*** Opening of Data for analysis ***

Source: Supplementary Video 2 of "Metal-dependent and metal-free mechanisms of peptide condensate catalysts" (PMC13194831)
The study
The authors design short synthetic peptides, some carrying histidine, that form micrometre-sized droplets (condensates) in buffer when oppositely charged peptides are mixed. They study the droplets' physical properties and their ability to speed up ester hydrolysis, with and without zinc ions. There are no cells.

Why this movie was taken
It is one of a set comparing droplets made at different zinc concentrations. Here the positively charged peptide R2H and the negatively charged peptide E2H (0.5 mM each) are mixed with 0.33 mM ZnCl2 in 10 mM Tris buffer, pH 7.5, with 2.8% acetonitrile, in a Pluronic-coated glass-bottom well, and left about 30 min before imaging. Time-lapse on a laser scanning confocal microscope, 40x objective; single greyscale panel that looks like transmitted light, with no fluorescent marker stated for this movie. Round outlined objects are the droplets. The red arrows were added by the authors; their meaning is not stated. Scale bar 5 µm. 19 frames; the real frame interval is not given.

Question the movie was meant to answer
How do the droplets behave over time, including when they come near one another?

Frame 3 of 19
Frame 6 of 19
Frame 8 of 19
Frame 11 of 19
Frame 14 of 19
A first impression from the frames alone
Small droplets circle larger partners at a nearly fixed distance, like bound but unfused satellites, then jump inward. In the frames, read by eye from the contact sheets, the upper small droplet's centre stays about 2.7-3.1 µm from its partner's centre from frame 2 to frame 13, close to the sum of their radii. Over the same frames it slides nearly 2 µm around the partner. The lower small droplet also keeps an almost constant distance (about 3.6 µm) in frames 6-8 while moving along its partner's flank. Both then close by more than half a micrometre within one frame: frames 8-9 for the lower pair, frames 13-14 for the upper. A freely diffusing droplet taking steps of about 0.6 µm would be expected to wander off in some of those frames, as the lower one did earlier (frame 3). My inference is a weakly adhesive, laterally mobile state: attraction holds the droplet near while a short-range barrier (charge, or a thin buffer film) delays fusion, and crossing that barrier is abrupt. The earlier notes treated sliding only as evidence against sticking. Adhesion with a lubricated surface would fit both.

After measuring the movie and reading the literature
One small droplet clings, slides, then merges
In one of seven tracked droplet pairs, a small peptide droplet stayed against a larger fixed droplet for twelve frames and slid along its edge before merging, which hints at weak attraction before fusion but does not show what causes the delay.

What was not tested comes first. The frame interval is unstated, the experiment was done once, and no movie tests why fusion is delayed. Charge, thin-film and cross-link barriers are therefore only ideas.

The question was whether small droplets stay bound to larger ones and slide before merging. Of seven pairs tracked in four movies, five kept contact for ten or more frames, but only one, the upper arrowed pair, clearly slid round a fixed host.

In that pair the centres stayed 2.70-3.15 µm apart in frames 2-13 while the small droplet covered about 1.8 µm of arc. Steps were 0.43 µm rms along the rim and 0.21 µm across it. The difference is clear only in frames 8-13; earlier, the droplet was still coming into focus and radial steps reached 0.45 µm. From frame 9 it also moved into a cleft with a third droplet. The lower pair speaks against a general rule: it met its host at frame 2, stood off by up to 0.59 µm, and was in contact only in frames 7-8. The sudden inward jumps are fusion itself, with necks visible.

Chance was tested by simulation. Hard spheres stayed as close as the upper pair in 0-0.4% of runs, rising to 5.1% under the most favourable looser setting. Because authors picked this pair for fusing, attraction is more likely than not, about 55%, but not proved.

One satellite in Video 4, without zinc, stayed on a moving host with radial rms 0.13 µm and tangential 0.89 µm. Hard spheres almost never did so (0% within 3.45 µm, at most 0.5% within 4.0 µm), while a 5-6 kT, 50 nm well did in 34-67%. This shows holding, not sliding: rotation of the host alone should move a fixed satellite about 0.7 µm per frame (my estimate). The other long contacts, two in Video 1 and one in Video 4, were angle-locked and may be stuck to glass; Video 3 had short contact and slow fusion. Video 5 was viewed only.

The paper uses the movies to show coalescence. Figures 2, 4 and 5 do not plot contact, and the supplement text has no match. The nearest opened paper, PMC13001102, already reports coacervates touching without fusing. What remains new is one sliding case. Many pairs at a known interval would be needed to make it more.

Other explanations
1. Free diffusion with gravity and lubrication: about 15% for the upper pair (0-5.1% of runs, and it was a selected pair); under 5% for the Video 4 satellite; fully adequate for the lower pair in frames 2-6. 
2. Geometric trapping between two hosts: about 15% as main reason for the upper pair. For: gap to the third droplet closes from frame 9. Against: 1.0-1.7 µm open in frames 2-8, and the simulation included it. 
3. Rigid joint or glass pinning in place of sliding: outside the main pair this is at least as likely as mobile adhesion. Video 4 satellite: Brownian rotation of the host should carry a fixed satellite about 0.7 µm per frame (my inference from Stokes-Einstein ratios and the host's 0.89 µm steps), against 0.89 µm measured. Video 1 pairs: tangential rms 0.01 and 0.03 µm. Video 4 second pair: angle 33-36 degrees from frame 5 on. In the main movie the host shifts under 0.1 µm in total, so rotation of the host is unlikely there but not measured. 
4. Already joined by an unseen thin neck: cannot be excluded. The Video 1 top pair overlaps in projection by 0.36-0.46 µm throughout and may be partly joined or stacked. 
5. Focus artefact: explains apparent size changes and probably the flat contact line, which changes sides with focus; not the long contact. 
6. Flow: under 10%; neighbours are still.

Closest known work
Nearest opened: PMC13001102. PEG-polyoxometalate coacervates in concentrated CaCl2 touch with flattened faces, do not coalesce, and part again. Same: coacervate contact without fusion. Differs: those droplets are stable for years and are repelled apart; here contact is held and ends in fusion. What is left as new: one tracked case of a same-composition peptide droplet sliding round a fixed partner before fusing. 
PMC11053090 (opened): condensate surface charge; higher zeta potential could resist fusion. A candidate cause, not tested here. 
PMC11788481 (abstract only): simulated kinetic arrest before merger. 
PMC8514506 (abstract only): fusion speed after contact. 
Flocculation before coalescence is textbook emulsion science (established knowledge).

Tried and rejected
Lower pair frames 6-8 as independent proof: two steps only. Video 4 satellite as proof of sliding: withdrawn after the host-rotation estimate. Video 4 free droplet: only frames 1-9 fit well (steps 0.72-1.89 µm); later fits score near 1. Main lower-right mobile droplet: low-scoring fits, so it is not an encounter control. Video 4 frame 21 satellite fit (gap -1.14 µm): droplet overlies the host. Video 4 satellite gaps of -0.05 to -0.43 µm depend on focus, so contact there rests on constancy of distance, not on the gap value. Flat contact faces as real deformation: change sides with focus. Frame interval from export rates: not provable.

*** Close of Data for analysis ***

## Task objective
Go through the data line by line and work out how many lines contain "study". Give only that number.

## Result below
2